Cyber Incident Victim: AF Smith
Date:
Sep 2016
Location:
Bermuda
Summary
A Bermuda-based office supplies firm notified customers of potential credit card fraud linked to transactions through its Apple website, prompting suspension of sales on the platform. The company stated it found no evidence of a breach in its systems, emphasizing that payment processing was handled externally by a banking gateway without storing card details internally. Customers were advised to monitor their financial statements amid broader reports of fraudulent activity affecting local credit cards. The website displayed only a maintenance notice during the investigation period.

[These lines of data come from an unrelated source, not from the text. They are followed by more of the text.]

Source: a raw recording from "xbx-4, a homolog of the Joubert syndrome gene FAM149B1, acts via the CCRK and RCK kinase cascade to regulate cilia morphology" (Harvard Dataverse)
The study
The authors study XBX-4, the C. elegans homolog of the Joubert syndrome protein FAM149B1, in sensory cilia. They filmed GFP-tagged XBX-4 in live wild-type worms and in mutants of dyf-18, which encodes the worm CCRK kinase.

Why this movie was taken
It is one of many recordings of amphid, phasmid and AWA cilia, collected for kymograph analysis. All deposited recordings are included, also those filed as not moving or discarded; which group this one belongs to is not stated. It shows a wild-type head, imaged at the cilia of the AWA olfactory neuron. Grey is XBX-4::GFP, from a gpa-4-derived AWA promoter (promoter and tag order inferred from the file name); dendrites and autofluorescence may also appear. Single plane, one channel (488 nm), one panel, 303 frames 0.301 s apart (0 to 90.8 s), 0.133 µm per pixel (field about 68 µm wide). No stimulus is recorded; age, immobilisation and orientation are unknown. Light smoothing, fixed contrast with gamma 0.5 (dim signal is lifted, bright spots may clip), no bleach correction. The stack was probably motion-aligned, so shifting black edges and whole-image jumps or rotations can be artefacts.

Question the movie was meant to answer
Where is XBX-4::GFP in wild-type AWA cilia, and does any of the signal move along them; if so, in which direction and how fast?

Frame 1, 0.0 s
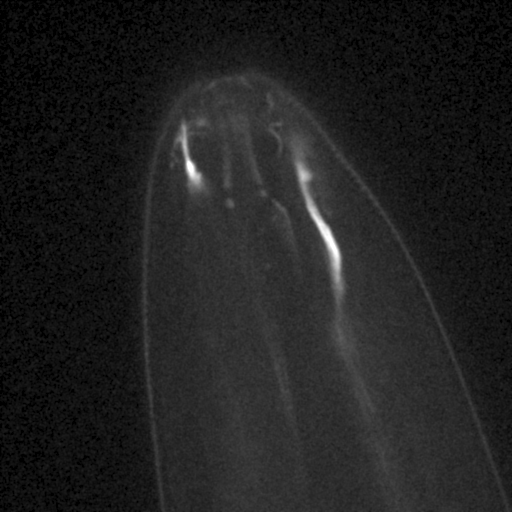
The AWA olfactory neurons detect attractive odours such as diacetyl through receptors in their cilia. Each of the two AWA neurons sends a dendrite forward to the nose. In ultrastructural studies its single cilium runs unbranched for only about 1.2 µm beyond the transition zone, then splits into as many as 80 branches wrapped by the amphid sheath cell (PMC3965213). In other cilia, kinesin-2 motors carry IFT trains and cargo toward the tip, and dynein returns them to the base. Kinases such as DYF-18/CCRK can tune this traffic, so the experiment asks where XBX-4 resides in wild-type AWA and whether any of it travels like IFT cargo.

XBX-4::GFP is already concentrated in two processes near the nose, probably the left and right AWA endings. One holds a bright, tapering stretch of about 18 µm, with a small bulge toward its nose-ward end. The other shows a thin strand running forward from a bright swelling; near its tip this strand gives off fine offshoots, one hooking back to a faint dot, as expected for a branching cilium. Dendrites behind are much dimmer, suggesting enrichment at the sensory ending. Without a base marker, I cannot place the cilium–dendrite boundary; part of the long stretch may be distal dendrite. The paired central strands are probably autofluorescent mouth lining. One frame cannot reveal transport.

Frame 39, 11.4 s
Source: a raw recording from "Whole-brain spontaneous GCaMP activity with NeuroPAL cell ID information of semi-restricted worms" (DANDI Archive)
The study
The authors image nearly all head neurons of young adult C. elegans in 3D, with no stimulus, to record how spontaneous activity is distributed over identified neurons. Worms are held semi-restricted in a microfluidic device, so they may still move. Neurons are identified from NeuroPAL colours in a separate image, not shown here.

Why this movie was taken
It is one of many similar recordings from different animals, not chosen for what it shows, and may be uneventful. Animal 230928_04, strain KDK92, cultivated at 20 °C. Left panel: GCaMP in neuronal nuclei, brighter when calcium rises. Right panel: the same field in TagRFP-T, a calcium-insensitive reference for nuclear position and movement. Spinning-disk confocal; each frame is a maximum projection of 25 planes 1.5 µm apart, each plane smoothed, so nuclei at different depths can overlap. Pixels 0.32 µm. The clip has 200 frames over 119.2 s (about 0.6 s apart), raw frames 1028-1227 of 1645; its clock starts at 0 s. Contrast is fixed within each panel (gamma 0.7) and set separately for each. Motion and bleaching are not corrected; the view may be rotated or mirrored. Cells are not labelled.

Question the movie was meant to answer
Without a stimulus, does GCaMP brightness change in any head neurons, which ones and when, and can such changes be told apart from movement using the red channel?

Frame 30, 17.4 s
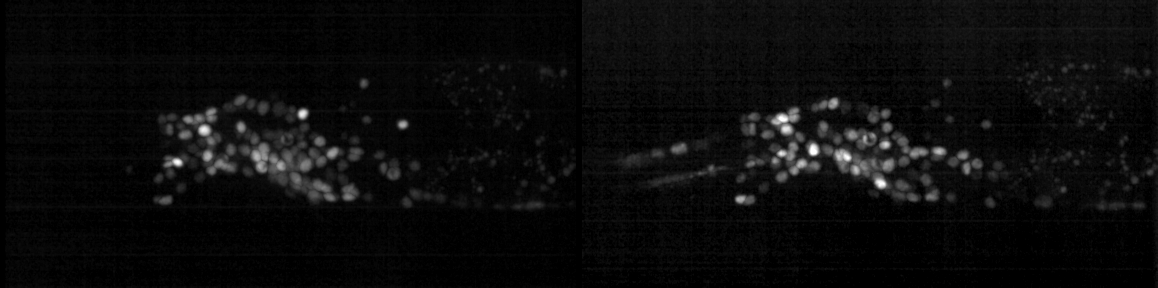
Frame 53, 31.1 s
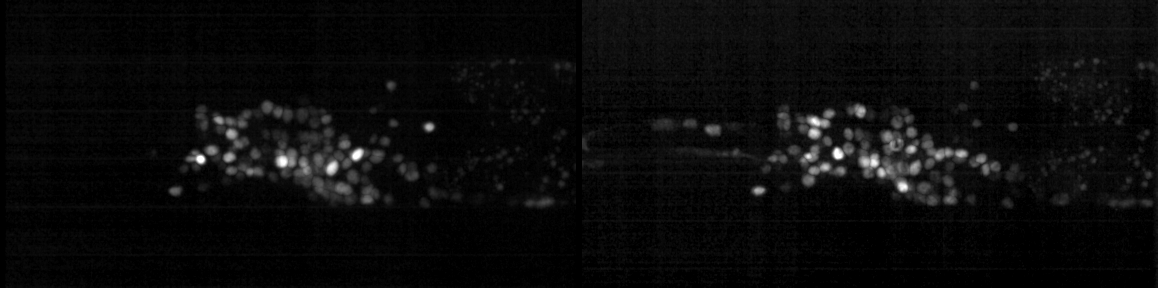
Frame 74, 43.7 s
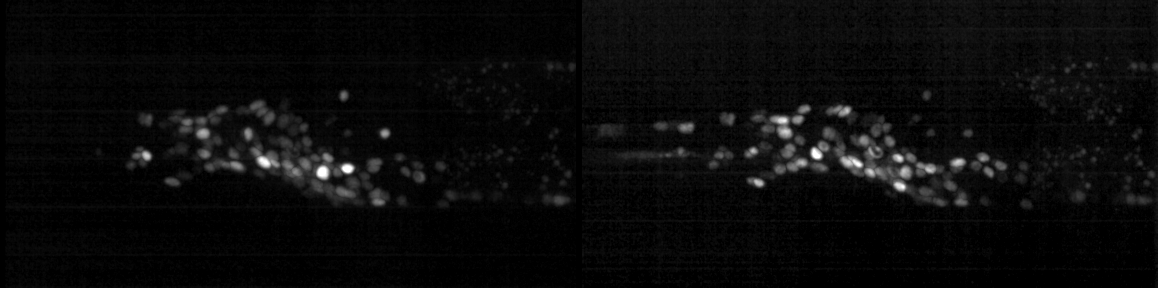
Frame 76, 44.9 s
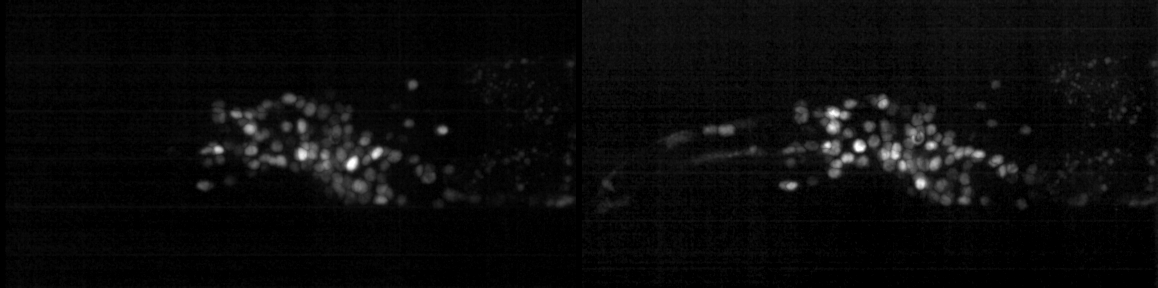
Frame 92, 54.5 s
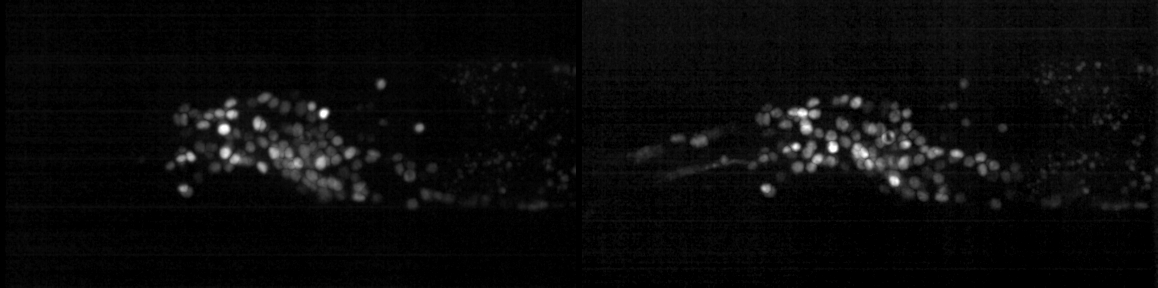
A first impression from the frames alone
Both complete active states run through the same movement script and begin to decay around an abrupt head withdrawal. Seen: the middle group switches on at about 17-22 s and again at about 60-67 s. Both times the same order follows: a pull-back, a sheared noseward stretch with the group still high, a near-still hold, then a very fast retreat (about 44-45 s and 87-89 s). The rear-middle neurons start to fall within a few seconds of that retreat (about 45-47 s and 89-90 s). The two fast retreats are about 43 s apart. The notes asked whether the group starts a retreat; the repeated feature is at the end, where the fast withdrawal precedes loss of activity. Inference: the state may be a multi-step programme whose final withdrawal, or the sensory feedback from it, helps end it; or both may come from a common upstream switch. Two repeats cannot show a rule.

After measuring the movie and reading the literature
Worm brain state ends near a head jerk
In one worm, both complete bouts of activity in a set of head neurons ended around a sudden backward head movement, but in four other worms most such jerks came and went without ending the bout, so the jerk alone is unlikely to be what ends it; what does was not tested.

Untested first: neuron identities, body movement, unclipped traces, a shuffle test over many state ends and any passive displacement of the head were not available or not run. Any causal statement here is inference.

Seen: in one worm, a middle nucleus (A) and two rear-middle nuclei (B, C) pass through two complete high states, about 22-44 s and 68-95 s. In 2 of 2, a held head posture is followed by an abrupt tailward jump of 12.3 and 12.7 um, at up to 10.7 um/s (44.3 s) and 9.0 um/s (87.5 s), with the head shear flipping sign. These are the two fastest tailward steps in the clip. The first hold is near-still, the second only slow.

The finer timing is unsafe. The bright nuclei are clipped and are maximum projections of 25 planes, so decay onset is partly hidden. C's dimming at the first retreat is mostly common to red. B's ratio falls only several seconds later. A goes the other way: its ratio is 12-16% lower 1.2 s after both retreats, and before retreat 1 its clipped area was already shrinking. The opening pull-back differs between the states.

The rule that a withdrawal ends the state is not supported elsewhere. In four other animals, 1 of 23 fast tailward steps made during comparable high states was followed by a fall of over a quarter of range, with jerks up to 37.8 um/s passing without one. That score passes only one of the main movie's own two retreats; relaxed to pass both, it gives 4 of 23. One animal (other4) fits, its decline steepening from its only fast step. Groups were matched by activity only.

What fits best, at about 55%, is a common upstream switch from a reversal-like state to a turn. A ventral nucleus (E) ramps about twofold, with flat red, from 6.6 and 9.0 s before the retreats, so in 2 of 2 some neural change comes first. Against this, E peaks again near 108 s without a state end, and the turn-like cells differ: a ventral one comes on at retreat 2 only, and a dorsal one 3.6 s and 16 s after the retreats. Chance alignment of frequent jerks with slow state ends stays possible (22%).

The nearest paper opened, PMC8439659, already shows long reversals culminating in deep ventral bends at AVA's peak; PMC7338056 gives feedforward reversal-to-turn sequences with AIB ramping; PMC13661047 gives matching clusters. What is left as new is small: one unidentified ramping nucleus, twice, in one worm. The clip is 200 of 1645 frames, so other endings lie outside it. The source is unpublished.

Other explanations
1. Chance alignment of frequent jerks with slow state ends, about 22%. For: 1 of 23 steps elsewhere (4 of 23 relaxed) is followed by a fall, and in the main clip 42% of all high-state moments meet the stricter criterion. Against: both ends coincide with the two fastest tailward steps of this clip, each after a held posture.
2. The withdrawal, or feedback from it, ends the state (first reader), about 10%. For: A's ratio is 12-16% lower 1.2 s after both retreats. Against: 22 of 23 steps elsewhere (19 of 23 relaxed), up to 37.8 um/s, without such a fall; E's ramp and A's falling clipped count precede the retreat. Not excluded for a special kind of withdrawal, and no perturbation exists.
3. Projection, clipping or registration artefact, about 8% as a full explanation. For: red in C drops 26-35% at the retreats, clipping hides early decay, and maximum projection lets neighbours overlap. Against: A and B ratios later fall to 0.59-0.68. It does explain C's first abrupt drop, so the 'within seconds' timing is unsafe.

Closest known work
Nearest: PMC8439659 (opened in passages). Population imaging in moving worms; AVA is active in backward locomotion, and its exemplar has long reversals culminating in deep ventral bends that coincide with AVA's peak. Same: a long command-like state ends in an abrupt posture change. Differs: freely moving, AVA labelled. Left as new: only the semi-restrained form and an unidentified ventral nucleus ramping before 2 of 2 withdrawals.
PMC7338056 (opened in passages): reversal-to-turn transitions by feedforward excitation with mutual inhibition; AIB ramps during reversals, faster before turns. Same: a ramp before the transition. Differs: identified neurons, freely moving, optogenetics.
PMC13661047 (opened in passages): anti-correlated AVA and RME clusters, plus SMDD and SMDV. Same: the layout resembles A/C against D/N1. Differs: stimulus-driven and paralysed.
PMC7014571 (abstract seen only): slow population dynamics control faster motor neuron oscillations.
PMC8570696 (abstract seen only): RIM stabilises forward runs and reversals.

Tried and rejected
Registering the pipeline on two other movies in one call gave no printed output, so I ran one movie per call at half resolution; a check processed other3, and other2's file came from a check. Nuclei (122,262) and (44,380) looked strongly modulated but sit on near-zero red: tracking artefacts. Nucleus (84,253) rose from 40.7 s in event 1 only, where a second bright nucleus passes beside it. B's lone transient at 104-112 s is against a strict A/B/C group, unless it is a neighbour; raw frames show two bright nuclei there. A neuron in other4 dropping to zero at 60 s was lost tracking. No call remained for the re-check, so the untested items stay untested.

| CIA Posture | Motives | Tactics, Techniques & Procedures |
|---|---|---|
| Available to members | 1 motive | 1 technique |
| Threat Actors | Type | Location |
|---|---|---|
| 0 actors | Available to members | Available to members |
Description
In September 2016, office supplies company AF Smith suspended sales on its Apple-branded e-commerce site (apple.afsmith.bm) following concerns about credit card fraud targeting customers. The company proactively notified affected customers about "recent fraudulent activity in Bermuda involving credit cards" but stopped short of confirming a direct breach of its systems. AF Smith's digital marketing specialist John Zakszewska publicly asserted there was no evidence of a system compromise, emphasizing their payment architecture did not store or process credit card data directly. Instead, transactions were routed through a bank-operated payment gateway, theoretically limiting their exposure to payment card data. The website displayed only a generic maintenance notice during the suspension period, with no explicit security warning visible to visitors. This incident occurred against a backdrop of heightened credit card fraud reports in Bermuda, though specific details about the fraudulent transactions' scope or timeframe were not disclosed by the company.

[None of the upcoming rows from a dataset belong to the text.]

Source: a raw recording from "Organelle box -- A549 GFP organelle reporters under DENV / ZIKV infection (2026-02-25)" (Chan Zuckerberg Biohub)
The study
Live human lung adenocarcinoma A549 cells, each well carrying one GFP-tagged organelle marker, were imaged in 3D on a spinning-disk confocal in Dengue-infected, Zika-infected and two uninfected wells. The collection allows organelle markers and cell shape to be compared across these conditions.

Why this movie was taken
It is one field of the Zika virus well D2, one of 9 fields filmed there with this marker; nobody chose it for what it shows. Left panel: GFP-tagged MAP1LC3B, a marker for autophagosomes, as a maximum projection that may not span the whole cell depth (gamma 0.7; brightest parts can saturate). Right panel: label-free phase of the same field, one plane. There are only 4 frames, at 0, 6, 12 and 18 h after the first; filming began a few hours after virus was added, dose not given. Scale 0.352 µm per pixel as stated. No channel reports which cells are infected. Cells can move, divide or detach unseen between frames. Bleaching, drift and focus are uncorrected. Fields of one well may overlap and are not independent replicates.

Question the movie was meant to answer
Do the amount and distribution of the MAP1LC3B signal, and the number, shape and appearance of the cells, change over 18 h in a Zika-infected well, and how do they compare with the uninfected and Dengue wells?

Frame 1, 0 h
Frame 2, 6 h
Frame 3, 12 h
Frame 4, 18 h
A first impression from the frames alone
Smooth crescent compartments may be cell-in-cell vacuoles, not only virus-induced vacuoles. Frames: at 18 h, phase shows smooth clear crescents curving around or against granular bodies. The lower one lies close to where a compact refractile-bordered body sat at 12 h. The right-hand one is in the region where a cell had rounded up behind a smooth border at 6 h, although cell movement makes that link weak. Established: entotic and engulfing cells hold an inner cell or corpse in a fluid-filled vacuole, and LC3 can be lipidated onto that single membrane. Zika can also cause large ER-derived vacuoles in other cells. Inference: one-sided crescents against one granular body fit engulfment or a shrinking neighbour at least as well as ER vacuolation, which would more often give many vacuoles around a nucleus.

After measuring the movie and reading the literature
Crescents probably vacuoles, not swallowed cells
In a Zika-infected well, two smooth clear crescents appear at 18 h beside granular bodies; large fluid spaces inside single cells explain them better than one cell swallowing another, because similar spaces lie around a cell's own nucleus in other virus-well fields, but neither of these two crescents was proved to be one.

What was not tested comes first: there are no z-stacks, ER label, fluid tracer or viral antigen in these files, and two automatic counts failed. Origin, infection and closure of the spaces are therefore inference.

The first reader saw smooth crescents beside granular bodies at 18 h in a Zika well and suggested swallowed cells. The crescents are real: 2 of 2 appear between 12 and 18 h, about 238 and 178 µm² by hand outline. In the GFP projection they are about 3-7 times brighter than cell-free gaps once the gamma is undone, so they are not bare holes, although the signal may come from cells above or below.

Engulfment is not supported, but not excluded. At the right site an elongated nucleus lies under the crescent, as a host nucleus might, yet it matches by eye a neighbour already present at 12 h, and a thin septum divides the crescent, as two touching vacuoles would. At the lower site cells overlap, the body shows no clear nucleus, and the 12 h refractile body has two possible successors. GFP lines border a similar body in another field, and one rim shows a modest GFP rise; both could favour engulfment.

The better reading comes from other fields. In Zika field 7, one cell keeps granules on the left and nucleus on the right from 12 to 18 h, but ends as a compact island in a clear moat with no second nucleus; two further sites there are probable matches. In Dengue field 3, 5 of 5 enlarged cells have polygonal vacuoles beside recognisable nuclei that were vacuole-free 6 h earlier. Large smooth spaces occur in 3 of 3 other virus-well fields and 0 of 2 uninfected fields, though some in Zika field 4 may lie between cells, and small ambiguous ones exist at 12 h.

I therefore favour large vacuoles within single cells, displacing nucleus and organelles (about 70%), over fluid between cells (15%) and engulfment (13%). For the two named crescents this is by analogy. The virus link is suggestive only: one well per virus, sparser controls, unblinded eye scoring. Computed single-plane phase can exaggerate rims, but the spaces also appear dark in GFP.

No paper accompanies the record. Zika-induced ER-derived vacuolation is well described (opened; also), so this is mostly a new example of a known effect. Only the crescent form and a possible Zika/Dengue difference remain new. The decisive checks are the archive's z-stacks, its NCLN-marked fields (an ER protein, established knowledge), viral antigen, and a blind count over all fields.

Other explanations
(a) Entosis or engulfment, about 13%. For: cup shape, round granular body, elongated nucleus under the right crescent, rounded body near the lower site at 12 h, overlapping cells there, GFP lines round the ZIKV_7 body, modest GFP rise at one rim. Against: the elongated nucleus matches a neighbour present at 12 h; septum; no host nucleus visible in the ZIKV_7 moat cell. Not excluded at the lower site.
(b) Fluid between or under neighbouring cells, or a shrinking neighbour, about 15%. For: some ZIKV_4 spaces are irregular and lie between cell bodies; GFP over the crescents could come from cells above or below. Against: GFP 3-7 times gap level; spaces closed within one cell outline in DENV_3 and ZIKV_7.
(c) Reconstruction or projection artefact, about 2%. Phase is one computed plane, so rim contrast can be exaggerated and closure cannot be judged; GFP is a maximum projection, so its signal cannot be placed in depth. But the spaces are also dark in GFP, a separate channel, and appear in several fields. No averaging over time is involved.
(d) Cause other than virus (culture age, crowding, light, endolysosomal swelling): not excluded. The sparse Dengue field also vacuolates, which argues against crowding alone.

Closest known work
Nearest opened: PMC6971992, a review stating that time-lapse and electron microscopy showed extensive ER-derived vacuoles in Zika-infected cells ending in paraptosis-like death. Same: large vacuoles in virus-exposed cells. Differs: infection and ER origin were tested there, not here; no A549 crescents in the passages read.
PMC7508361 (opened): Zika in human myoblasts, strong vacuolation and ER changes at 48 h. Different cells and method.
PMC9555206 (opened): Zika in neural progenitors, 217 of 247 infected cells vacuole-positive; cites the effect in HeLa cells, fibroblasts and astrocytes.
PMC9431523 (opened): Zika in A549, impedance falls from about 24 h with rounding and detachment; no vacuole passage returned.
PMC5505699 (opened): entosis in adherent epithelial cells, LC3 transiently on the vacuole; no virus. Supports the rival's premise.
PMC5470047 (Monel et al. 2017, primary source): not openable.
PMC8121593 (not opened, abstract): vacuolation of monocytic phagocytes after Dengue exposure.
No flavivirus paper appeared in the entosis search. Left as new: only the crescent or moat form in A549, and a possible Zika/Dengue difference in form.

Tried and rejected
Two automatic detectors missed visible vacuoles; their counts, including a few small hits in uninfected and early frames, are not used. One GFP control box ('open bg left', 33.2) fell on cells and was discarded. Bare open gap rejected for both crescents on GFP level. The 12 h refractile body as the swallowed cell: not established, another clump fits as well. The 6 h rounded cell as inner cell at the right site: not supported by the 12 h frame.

The operational response included an immediate sales suspension on the affected platform while AF Smith conducted internal investigations. Customer communications focused on advising vigilance regarding credit card statements rather than confirming data compromise. Technical statements from the firm highlighted their third-party payment processing model as a protective measure, though the exact relationship with the banking gateway provider remained unspecified. No forensic findings, attacker methodologies, or system vulnerabilities were disclosed publicly. The incident's public documentation originated from media reports rather than official breach notifications, with secondary coverage noting the absence of detailed consumer alerts on AF Smith's digital properties. Financial impacts were limited to suspended sales operations on the Apple-specific sales channel, with no reported data on fraudulent charges or customer losses attributable directly to the website.